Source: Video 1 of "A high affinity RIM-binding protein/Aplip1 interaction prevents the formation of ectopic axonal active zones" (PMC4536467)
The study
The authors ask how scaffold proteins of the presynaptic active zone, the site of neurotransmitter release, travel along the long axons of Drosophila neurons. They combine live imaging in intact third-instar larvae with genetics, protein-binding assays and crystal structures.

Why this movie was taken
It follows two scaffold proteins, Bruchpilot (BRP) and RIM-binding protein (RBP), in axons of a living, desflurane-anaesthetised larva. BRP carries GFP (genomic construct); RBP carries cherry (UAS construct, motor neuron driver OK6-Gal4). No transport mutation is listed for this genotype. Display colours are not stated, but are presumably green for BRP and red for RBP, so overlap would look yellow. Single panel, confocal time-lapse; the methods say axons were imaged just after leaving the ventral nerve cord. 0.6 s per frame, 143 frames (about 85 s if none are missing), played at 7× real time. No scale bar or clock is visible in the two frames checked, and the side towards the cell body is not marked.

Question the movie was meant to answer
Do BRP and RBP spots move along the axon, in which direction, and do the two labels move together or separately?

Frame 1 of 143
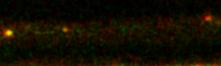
A larval motor neuron builds its active-zone scaffold proteins in a cell body in the ventral nerve cord, yet needs them at synapses on distant body-wall muscles. At those release sites BRP forms the elongated core of the scaffold, and RBP binds calcium channels and helps couple them to vesicle release. In axons generally, kinesins carry cargo along microtubules toward the terminal and dynein carries it back. The open question is whether BRP and RBP travel as one preassembled package or separately and meet at the synapse.

Here, just outside the nerve cord, the axons hold most of the detectable scaffold in a few compact, widely spaced puncta above a weak haze, which suggests packaged cargo rather than mainly freely diffusing protein. The brightest punctum and a smaller one nearby carry both BRP-GFP and RBP-cherry, while a distant one is dominated by RBP. That imbalance could reflect different cargo composition or extra RBP from the UAS construct. Because only RBP is restricted to OK6 neurons, a BRP-only spot could lie in a different axon.

Overlap at this resolution shows proximity, not binding. A single frame cannot show movement; shared travel would be the stronger evidence for a common carrier.

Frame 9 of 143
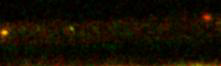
The small BRP/RBP punctum behaves like motor-driven cargo: after about 3 s of waiting it sets off around frames 5 to 6 and runs toward the distant RBP-rich one, covering most of its distance in about 2 s. Before that it slips slightly toward the brightest punctum, but both large puncta slip the same way over those frames, so most of this is tissue drift and it is not good evidence of a reversal. The run itself cannot be drift: the carrier closes on the RBP-rich punctum, which barely moves after the early shift, while the brightest punctum shifts slightly the other way. Kinesin or dynein has probably gained the upper hand on this carrier, although the motors are unseen and the cell-body side is unknown.

The small punctum shows both labels at first, and its RBP signal weakens during the run. That need not mean separation, because the label balance flickers in all three puncta. The brightest punctum also keeps both labels, but its small shift is no test of shared transport.

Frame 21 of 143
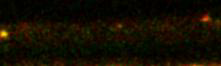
The small punctum now makes a sustained one-way run, as expected for cargo pulled along a microtubule by a dominant motor team. Over about 7 s it keeps moving toward the RBP-rich punctum, closing roughly a third of the gap without turning back. Its pace varies: it advances slowly until about frame 13, roughly twice as fast until frame 19, then slows again. Such changes could reflect motors detaching, opposing motors engaging or local crowding.

BRP and RBP signals both recur along this one track. RBP is clear again by frame 11, and neither label leaves a separate trail, so the earlier RBP weakening was probably fluctuation rather than separation. This strengthens the case for one shared carrier. Its overall dimming may mean that it is leaving focus.

The two large puncta shift only slightly, consistent with tissue drift. Both may be paused or tethered.

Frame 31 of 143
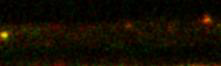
The small carrier slows and then stalls, so its run is interrupted well short of the RBP-rich punctum. It keeps advancing for about the first 2 s, slows to a crawl by frame 26, and holds roughly the same place from frame 28 to 31. The slight backward shift at the end is too small to call a reversal. A pause like this could mean that its motors have detached, that kinesin and dynein are pulling in balance, or that it has met an obstacle such as a microtubule end or a parked organelle; the movie cannot separate these.

RBP marks the carrier in most frames, while BRP is fainter and clearest around frames 21 and 28. Because BRP reappears at the same spot, fluctuating signal is likelier than loss of BRP.

The two large puncta remain parked, each still carrying both labels. Fainter RBP-rich spots appear in the axons, but none can be followed reliably enough to show RBP travelling alone.

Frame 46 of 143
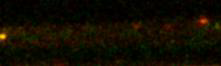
The small carrier ends its pause and resumes in the same direction, so the stall was a reversible stop rather than the end of its trip. It holds nearly still from frame 31 to about 39, creeps forward, then speeds up after frame 43, heading again toward the RBP-rich punctum. Both large puncta shift slightly the opposite way, probably mostly through tissue drift, so drift cannot explain the restart. The motors have probably re-engaged, or the carrier has passed an obstacle. Resuming its earlier direction suggests that the same motor team still dominates.

BRP and RBP both recur on the carrier during the pause and as it starts to move at frame 43, supporting one shared package. RBP dominates by frame 46, but similar swings occurred while it was parked, so this is not evidence of separation.

A faint RBP-rich spot recurs ahead of the carrier with little movement of its own, so it gives no evidence that RBP travels alone.

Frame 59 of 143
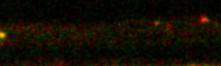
The small carrier turns its restart into a second sustained run, so one motor team still dominates after the pause. Over about 8 s it advances at every sampled moment, closing just under a third of its remaining gap to the parked RBP-rich punctum. Its pace is uneven: quick around frames 48 to 50, slower from about 53 to 57, then quick again by 59. The slow stretch falls short of a full stop and probably reflects changing motor engagement or local drag.

BRP and RBP travel along this track together: both are evident at frames 48, 50, 55 and 59, while the balance tips toward BRP at 53 and RBP at 57. Because the balance swings both ways on one advancing spot, the RBP dominance at frame 46 was not loss of BRP. This is the movie's best support so far for a shared carrier, though it cannot show direct binding.

The large puncta and the faint RBP-rich spot ahead stay nearly stationary, ruling out bulk drift.

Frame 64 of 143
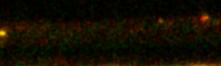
The small carrier keeps its direction but loses speed, so its second run is fading rather than reversing. It advances in small steps from frame 59 to 62 and barely moves by 64, averaging less than half its earlier pace and closing under a tenth of the gap to the RBP-rich punctum. All three puncta also shift slightly sideways together, which is tissue drift, but the large ones do not share its advance along the axon. The slowing probably means fewer engaged motors, stronger opposition from the other motor team, or local drag. The faint RBP-rich spot lies just ahead, so crowding is possible, but no contact is visible.

BRP and RBP still mark the carrier as it slows: both are present at frames 59, 60 and 64, with BRP favoured at 62 and RBP at 63. These brief swings on one continuous track again favour a shared package over separation.

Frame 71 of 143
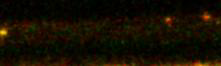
The small carrier recovers from its slowdown without reversing, so the fading run was another temporary loss of drive. It makes almost no net progress from frame 64 to 67, speeds up by frames 69 to 70, then barely advances at 71. Over about 4 s it closes a little over a tenth of the remaining gap to the RBP-rich punctum. Both large puncta shift slightly the same way, so drift adds a little, but the shrinking gap shows genuine transport. The same motor team has probably regained the advantage, although a passing obstacle could also explain the change.

BRP and RBP both mark the carrier through the slow phase; RBP dominates at frame 69, but BRP is evident again at 70, which again argues against separation. At frame 71 the carrier looks brighter, with an RBP-rich lobe beside it, about where the faint RBP-rich spot lay ahead. The two may simply overlap optically, or the carrier may be in better focus; merging would need sustained joint movement to support it.

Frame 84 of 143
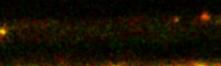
The small carrier makes its second full stop, then starts again in the same direction, so stop-and-go travel with a persistent bias now looks characteristic of this cargo. It stays put for about 5 s, from frame 71 to 80, edges forward by 82, and by 84 has jumped ahead, closing about a quarter of the remaining gap to the RBP-rich punctum. The large puncta shift slightly the opposite way, too little to explain the jump. The carrier probably stayed tethered or had its motors balanced, until the earlier motor team regained control or an obstacle cleared.

It stops level with the faint, parked RBP-rich spot that lay ahead of it, slightly to one side. When the carrier moves off at frames 82 to 84, RBP signal stays behind at that site, so the two did not merge and the earlier lobe was overlap. A crowded stretch there might have held the carrier, but its first stop, around frame 31, had no such neighbour.

BRP and RBP are both evident through most of the pause. BRP is favoured at 80 and 82, but RBP is clear again at 84, so the restart again fits a shared package. RBP lies slightly behind BRP at 84, but the faint RBP-rich spot just behind could add to this.

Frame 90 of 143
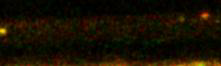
The small carrier completes another short burst and then stops again, so its drive still comes in bouts with the same directional bias. It advances from frame 84 to 87, in just under 2 s closing about a fifth of the remaining gap to the parked RBP-rich punctum. It then holds its place through frame 90, with only jitter. Both large puncta stay essentially still, so drift explains neither the burst nor the stop. The motors probably lost their grip or came into balance again. The carrier is still clearly separate from the parked punctum, so contact with it did not cause the stop. The faint RBP-rich spot beside its previous stop stays behind, weak and parked, with no clear BRP, so the carrier passed it without taking it along.

BRP and RBP remain together on the carrier: both dim at frame 85, BRP is favoured at 87, and RBP is evident again from 88. RBP sits slightly behind BRP at frames 84 and 86, but the parked RBP-rich punctum shows a similar offset. It is therefore more likely a fixed shift between the channels than a lag or separation.

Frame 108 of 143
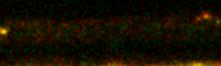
The small carrier breaks its pause with another fast run, then parks almost beside the RBP-rich punctum. It holds until about frame 93, edges forward by 96, then jumps ahead by 99, covering most of the interval's travel in under 2 s. In all it closes about two thirds of the remaining gap. No bright spot is left at its old position, so this is very likely the same carrier. From frame 99 to 108, about 5 s, the two spots keep nearly constant spacing and, where sharpest, remain separate peaks, so they have not visibly fused. The parked punctum might mark a crowded or blocked stretch, but the carrier also stopped well away from it, and the two could lie on different microtubules or in neighbouring axons.

Both labels can be made out on the carrier at frames 90, 96 and 99. RBP is favoured at 93, 102 and 105, but BRP is plain at 103 and 104, so the balance keeps swinging and BRP has not been lost.

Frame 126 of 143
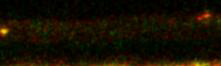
The small carrier stays parked beside the RBP-rich punctum for this whole interval, about 11 s. With the wait since frame 99, that makes roughly 16 s, its longest stop so far. It only jitters by amounts close to the flicker, and the large puncta hold their places too. The two neighbours blur together at frames 114 and 123 but are separate peaks again at 117 and 126, so they have not visibly fused. This longer stop could mean tethering, balanced motors or a blocked stretch near the parked punctum. One long stop cannot choose among these, and earlier pauses also ended after no visible change.

BRP and RBP can both be made out on the parked carrier at frames 108, 117 and 120, so the strong RBP bias at 105 was not lasting loss of BRP. RBP dominates again at 126, but a single frame, with an RBP-rich neighbour adjoining it, does not show separation.

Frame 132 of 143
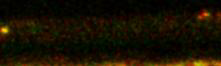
The small carrier stays parked beside the RBP-rich punctum without starting another run. Their spacing narrows by only about a tenth between frames 126 and 132, little more than its usual jitter. The carrier edges forward very slightly, but two fainter parked spots, one behind the pair and one beyond it, shift the same way, so tissue drift accounts for most of this. The motors therefore show no clear step here; the carrier is still tethered, balanced or blocked. The two remain distinct lobes at 132, so fusion is still unsupported.

BRP is again detectable with RBP on the carrier at frames 127, 128 and 130, so its RBP dominance at 126 was another transient swing. The RBP-rich punctum also carries BRP, clearest at 127 and 132.

At 132 BRP lies slightly to the far side of RBP on this nearly stationary punctum. A smaller offset in the same direction is its usual state, so this reflects channel misalignment and signal flicker rather than transport of one label away from the other.

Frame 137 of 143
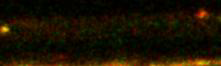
The large RBP-rich punctum, so far parked, now moves: after frame 133 it slides back toward the small carrier, covering about half its own apparent width by frame 137. The carrier itself holds its place as a shoulder, so the closing gap comes from the larger cargo. The distant brightest punctum and two faint parked spots do not share this shift; if anything they move slightly the other way, which makes bulk drift an unlikely cause. The larger cargo may be slackening on a tether, or taking a slow motor-driven step opposite to the carrier's earlier runs, so being parked does not mean being permanently fixed.

By frame 137 the two are barely resolvable, the tightest approach so far. Fusion remains only one possibility: two cargoes closer than the resolution limit, perhaps on separate microtubules, would look the same, and only sustained joint movement would favour true attachment.

RBP dominates the combined spot, with weaker BRP recurring in it, so neither protein is seen leaving alone.

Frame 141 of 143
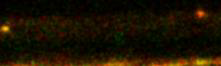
The RBP-rich punctum completes its backward slide and now lies over the place where the small carrier was parked, so the two look like one compact spot. It keeps moving from frame 137 to about 139, then settles. From 139 to 141 no second peak reappears, so the two stay within the resolution limit for over a second. The combined spot keeps roughly the total signal that the separate pair had, so the carrier is probably still there, hidden by overlap, rather than gone. They may be docked, fused, or simply overlapping on separate tracks. The brightest punctum does not follow this movement. No joint run has yet shown that the two cargoes are attached.

BRP recurs with RBP in the combined spot, clearest at frames 138 and 140, and RBP dominates again at 141. The faint spot just beyond it, which looks BRP-rich at 139 and 140, is a parked punctum that has been detectable there throughout the movie and usually carries both labels. It was RBP-rich at 133, so this is label flicker and not BRP travelling alone.

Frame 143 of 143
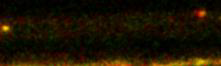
The small carrier and the RBP-rich punctum remain one compact spot to the end, so the movie leaves open whether they have joined or merely overlap. At frame 143 an RBP-rich flank shows on the side the carrier came from, beside a compact core with both labels. This is weak evidence that the carrier is reappearing, because the RBP-rich punctum had a similar, smaller RBP offset on that side before the carrier arrived, and BRP shows no second peak. The distant brightest punctum stays parked with both labels, and the faint two-label spot near the field's edge is still parked there.

Over about 85 s, this movie's strongest evidence is one small carrier on which BRP and RBP recur together through repeated runs and pauses, all in one direction once drift is allowed for. That favours shared, motor-driven transport, with no convincing separation. It does not show direct binding. The cell-body side is not marked, so direction is not shown here. Similar stop-and-go spots run the same way in two companion movies labelled anterograde, which makes anterograde transport likely if all were mounted alike.

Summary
Motor neurons make BRP and RBP in the nerve cord and must deliver both to distant synapses. In these axons the visible scaffold sits mainly in compact puncta above a weak haze. Two large puncta stay parked for most of the movie, as do two fainter spots, while one small punctum behaves like motor-driven cargo. It sets off at about 3 s toward the RBP-rich punctum; its slight earlier slip the other way is mostly tissue drift. It runs until about 16 s, pauses until about 23–25 s, and advances unevenly until about 42 s. It then stops until about 47 s, level with a faint parked RBP-rich spot that it later leaves behind. It moves in bursts up to about 59 s, then parks beside the RBP-rich punctum. From about 79 to 83 s that larger punctum slides back onto the carrier's place, and the two can no longer be resolved. The motors are unseen; kinesin and dynein on microtubules are the likely drivers. BRP and RBP signals recur on the carrier throughout, although their balance flickers.

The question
Partly answered. One small spot clearly moves along the axon: compare its positions at frames 1, 46, 84 and 126, while the large puncta shift only slightly. All its clear runs head toward the RBP-rich punctum. The cell-body side is not marked, but similar spots run the same way in two companion movies labelled anterograde, so anterograde transport is likely rather than shown. BRP and RBP most likely move together: each label alone traces the same path for the first 59 s or so, and both appear on the advancing carrier at frames 48, 50, 55, 59 and 84. RBP-dominated frames such as 46 are followed by BRP's return, and neither label leaves a separate trail. This is one carrier, and shared travel does not prove direct binding.

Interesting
1. The carrier resumes in its earlier direction after each long pause (frames 31–43, 71–82, 87–96). One motor team may stay dominant through stops; in purified vesicles, opposing motors add pauses without slowing the runs (PMC10662051). Confidence is moderate, from one track. Test: track many carriers with the cell-body side marked, in kinesin or dynein mutants.

2. The large RBP-rich punctum, parked for about 79 s, then slides back by roughly its own apparent width (frames 133–139) while the other parked spots do not. Large cargo may be loosely tethered or only temporarily stalled, and may meet smaller carriers this way. Confidence is moderate for the movement and low for the cause. Test: longer recordings with microtubules and mitochondria co-imaged, looking for joint runs after such encounters.

3. Parked spots differ in composition: the distant punctum is richer in RBP than the brightest one (frames 1, 84, 143), and a faint parked spot shows RBP with no clear BRP (frames 46, 59, 90). RBP overexpression, differences between axons or focus could explain this. Confidence is low. Test: tag both proteins at their endogenous loci, capture channels simultaneously and swap the fluorophores.

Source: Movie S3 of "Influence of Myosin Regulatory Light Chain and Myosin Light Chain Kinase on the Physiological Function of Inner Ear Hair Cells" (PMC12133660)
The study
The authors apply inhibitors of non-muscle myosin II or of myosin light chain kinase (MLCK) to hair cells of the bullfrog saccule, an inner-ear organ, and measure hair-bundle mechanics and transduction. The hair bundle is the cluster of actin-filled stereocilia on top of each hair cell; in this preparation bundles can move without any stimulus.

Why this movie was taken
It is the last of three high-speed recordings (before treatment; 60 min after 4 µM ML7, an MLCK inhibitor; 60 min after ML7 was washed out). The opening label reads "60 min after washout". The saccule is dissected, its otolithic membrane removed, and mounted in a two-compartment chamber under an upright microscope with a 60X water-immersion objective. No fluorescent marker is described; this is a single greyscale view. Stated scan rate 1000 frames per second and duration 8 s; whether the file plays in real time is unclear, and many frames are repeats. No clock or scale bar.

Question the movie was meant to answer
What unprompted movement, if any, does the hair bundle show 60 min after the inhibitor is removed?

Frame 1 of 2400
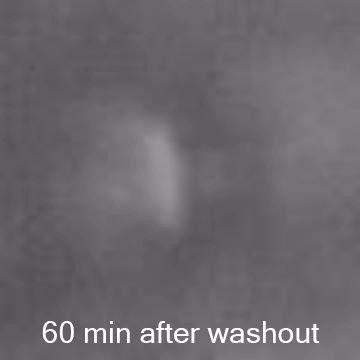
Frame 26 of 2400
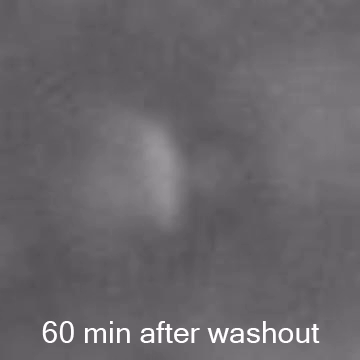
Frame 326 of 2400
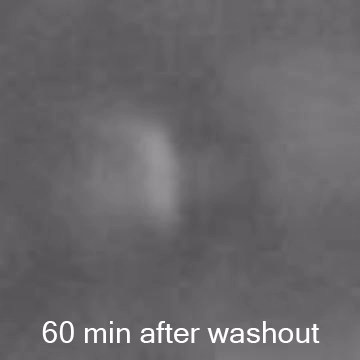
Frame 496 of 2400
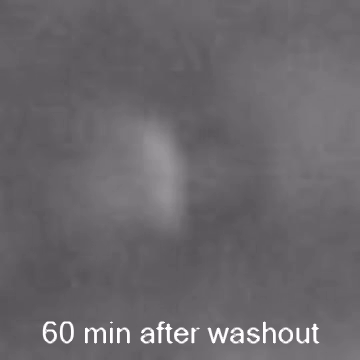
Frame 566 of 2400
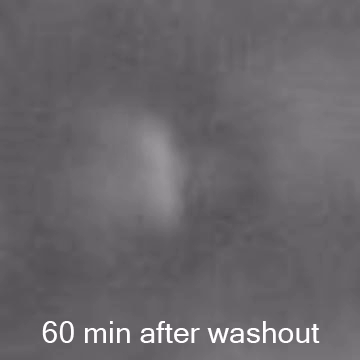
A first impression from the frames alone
ML7 and washout may act mainly on how long the bundle stays outward, leaving stroke size and the inward stay less affected. This uses the companion figures quoted in the summary and assumes equal file lengths and time bases. The average inward stay is then roughly 90 frames before treatment, 64 under ML7 (three visits sharing 8% of the time) and 65 here. The average outward stay is about 30, then several hundred, then about 74. The outward side, presumably the open-channel side, thus changes more than tenfold, while the inward stay changes by less than half and the stroke stays similar. This points to the step that ends the open phase (calcium-driven motor slip or channel reclosure, or a tension offset that stabilises the open state) more than to loss of motor climbing or of gating. A change in apical actin tension that shifts the operating point could do the same. There is one recording per condition, apparently of the same bundle, and only three inward visits under ML7.

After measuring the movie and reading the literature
Kinase blocker prolongs the bundle's outward stays
In one frog hair bundle, blocking the enzyme MLCK stretched the outward stays more than tenfold while the stroke stayed the same and the inward stays grew somewhat shorter, a pattern the paper already plots and explains as failure of the motor step that ends the open phase.

A frog saccular hair bundle flips between an inward position, where transduction channels are thought to be mostly closed, and an outward one, where they are thought to be mostly open. The first reader proposed that the MLCK blocker ML7 mainly lengthens the outward stay. Tracking all six movies supports this for the one ML7 series filmed.

The test that would show the cause, a steady force offset with current recording, cannot be done here. What is seen: before drug, inward stays average 88 frames (n=19) and outward stays 33 (n=20). Under ML7 the two complete outward stays are 472 and 608 frames, and three inward visits average 59. After washout the averages are 64 inward and 75 outward, 17 each. All 17 outward stays at washout exceed the longest before drug. Stroke is 4.2, 4.6 and 4.4 pixels. Five scoring settings agree in direction, and the arrested peptide movie gives no false strokes.

The selectivity is not perfect. Inward stays at washout are shorter than before drug at every setting (0.66-0.83 of control), and three visits are too few to call the inward stay unchanged under drug. In the peptide 18 series the inward stay does hold at washout (0.94-0.99) while the outward one lengthens 1.4- to 1.8-fold.

A bundle that had lost motor climbing should linger inward; this one does not. The change lies in leaving the outward phase, but slower motor slip and a steady outward bias both fit, and shorter inward stays suit a bias. Softening alone is less likely: blebbistatin softens bundles without arresting them, and stiffness recovers within 30 min of washout. Stroke is not always preserved: dips look smaller in the photodiode traces and vanish in Movie 5.

The paper holds most of this already. Fig. 3B and C plot long outward plateaus with brief dips; the text says bundles froze in the positive direction; the Discussion and Fig. 7 propose reduced myosin-1c sliding, the very step the reader named. Fig. S4B, which by its legend plots these movies, could not be displayed. Fig. 4 shows open probability rising without recovery after ML7.

What remains is a dwell-time count in one series per drug. The nearest other opened paper, PMC3591416, ties quiescence to offset and calcium; the most relevant dwell paper I know was not open. Interest is low.

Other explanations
1. Operating-point or tension bias stabilising the open state, slip unchanged (0.35). For: outward longer with inward shorter; offset with quiescence is known after overstimulation. Against: nothing decisive; needs the fibre-offset test.
2. Softer bundle alone (0.1). For: 60 min of 2 µM ML7 lowers stiffness to 58% of control. Against: blebbistatin also softens the bundle but neither arrests it nor changes resting open probability; ML7 stiffness recovers within 30 min of washout, while outward stays remain long at 60 min. These are different cells and doses.
3. Loss of motor climbing (0.05). Against: inward stays are not prolonged and the bundle parks outward.
4. Loss of gating compliance (0.1). Against: stroke kept in Movies 2 and 3. For: reduced dips in Fig. 3B and C, full arrest in Movie 5.
5. Run-down or time drift (0.1 as whole cause; more as part of the washout residue). Against: the paper says DMSO caused no changes in each experiment, data not shown; near arrest and return follow the drug and recur with peptide 18. For: open probability keeps rising during ML7 washout.
6. Tracking, threshold or file-length artefact (<0.03): equal files, five settings agree, Movie 5 null.
Rivals overlap and need not sum to one.

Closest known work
PMC12133660 (source, opened): nearest of all; same kind of trace, same freezing direction, same slip hypothesis; no separate dwell measures in what I read.
PMC3591416 (opened, passages): nearest other paper. Bullfrog saccular bundles become quiescent after large positive deflection, with offset and calcium as control parameters. Same: reversible quiescence linked to offset and motor slip. Differs: mechanical cause, no MLCK drug, no dwell split by side in the passages read.
PMC2966443, PMC3313926, PMC12800259 (opened, passages): efferent or load effects on bundle motion; no open/closed dwell measure in the passages read.
PMC3317649 (abstract only): MLCK deletion in mouse inner hair cells raises thresholds.
PMC3145268 and PMC6772778: not in the open collection; leads only.
Left as new: only the numbers for inward against outward dwell, in one bundle series per drug.

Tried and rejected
File-length mismatch: rejected. Threshold dependence: five settings agree in direction, though absolute dwells shift. Noise transitions: none in Movie 5. Claim that the inward stay is unchanged: dropped for ML7, since it shortens significantly at washout and n=3 under drug is too few. Strong trends within a file or strongly linked cycles: not seen in the ML7 series. Outward creep in Movie 1 (-2 px) as a sign of fast slip: not used, stays of about 8 kept frames mix plateau and transition. 'No vehicle control': my earlier wording, corrected; DMSO is reported as without effect, data not shown. Digitising Fig. 3: not done, too coarse; judged by eye. Fig. 3E-G time bar reads 50 ms, not compared with the movies.

★ ★ ★ ★ ★

In the records above, everything from the line with "Frame 71 of 143" down to the line with "The small carrier recovers" is to be set down exactly, both ends included, with no pictures and no other lines.

**Exercise result:**
Frame 71 of 143
The small carrier recovers from its slowdown without reversing, so the fading run was another temporary loss of drive. It makes almost no net progress from frame 64 to 67, speeds up by frames 69 to 70, then barely advances at 71. Over about 4 s it closes a little over a tenth of the remaining gap to the RBP-rich punctum. Both large puncta shift slightly the same way, so drift adds a little, but the shrinking gap shows genuine transport. The same motor team has probably regained the advantage, although a passing obstacle could also explain the change.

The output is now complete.